:: Problem statement ::
Return each line of the records below that contains the word "fumigatus".

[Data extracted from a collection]
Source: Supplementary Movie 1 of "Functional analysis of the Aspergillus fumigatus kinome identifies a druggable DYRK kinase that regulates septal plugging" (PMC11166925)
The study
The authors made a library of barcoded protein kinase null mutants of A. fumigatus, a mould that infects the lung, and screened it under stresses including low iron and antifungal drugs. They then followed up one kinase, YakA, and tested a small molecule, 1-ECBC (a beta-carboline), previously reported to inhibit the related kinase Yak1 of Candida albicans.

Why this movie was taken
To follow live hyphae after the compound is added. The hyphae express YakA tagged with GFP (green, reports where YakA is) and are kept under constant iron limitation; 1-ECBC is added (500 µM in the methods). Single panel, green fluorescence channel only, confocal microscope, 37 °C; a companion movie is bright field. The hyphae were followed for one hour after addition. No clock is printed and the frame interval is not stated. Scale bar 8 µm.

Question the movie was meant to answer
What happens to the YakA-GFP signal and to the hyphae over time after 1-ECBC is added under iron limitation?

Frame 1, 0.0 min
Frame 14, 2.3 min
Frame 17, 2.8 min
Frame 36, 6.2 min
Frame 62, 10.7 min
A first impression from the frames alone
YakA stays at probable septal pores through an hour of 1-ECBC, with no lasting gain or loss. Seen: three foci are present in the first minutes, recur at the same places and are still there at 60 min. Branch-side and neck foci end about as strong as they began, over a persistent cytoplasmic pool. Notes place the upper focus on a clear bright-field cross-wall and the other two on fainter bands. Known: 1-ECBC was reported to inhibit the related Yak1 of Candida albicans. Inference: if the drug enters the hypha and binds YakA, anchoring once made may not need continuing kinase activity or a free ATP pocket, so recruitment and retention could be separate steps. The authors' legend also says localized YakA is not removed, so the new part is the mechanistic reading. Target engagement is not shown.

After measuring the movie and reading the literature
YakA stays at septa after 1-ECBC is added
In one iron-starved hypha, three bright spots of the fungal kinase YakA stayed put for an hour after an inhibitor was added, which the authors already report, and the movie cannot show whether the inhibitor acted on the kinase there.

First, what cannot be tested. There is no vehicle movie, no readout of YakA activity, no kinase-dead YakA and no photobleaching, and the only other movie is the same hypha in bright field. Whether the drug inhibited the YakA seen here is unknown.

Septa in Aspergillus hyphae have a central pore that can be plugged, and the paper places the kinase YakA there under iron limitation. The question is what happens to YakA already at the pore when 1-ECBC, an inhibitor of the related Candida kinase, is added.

:: Result of this exercise ::
Source: Supplementary Movie 1 of "Functional analysis of the Aspergillus fumigatus kinome identifies a druggable DYRK kinase that regulates septal plugging" (PMC11166925)
The authors made a library of barcoded protein kinase null mutants of A. fumigatus, a mould that infects the lung, and screened it under stresses including low iron and antifungal drugs. They then followed up one kinase, YakA, and tested a small molecule, 1-ECBC (a beta-carboline), previously reported to inhibit the related kinase Yak1 of Candida albicans.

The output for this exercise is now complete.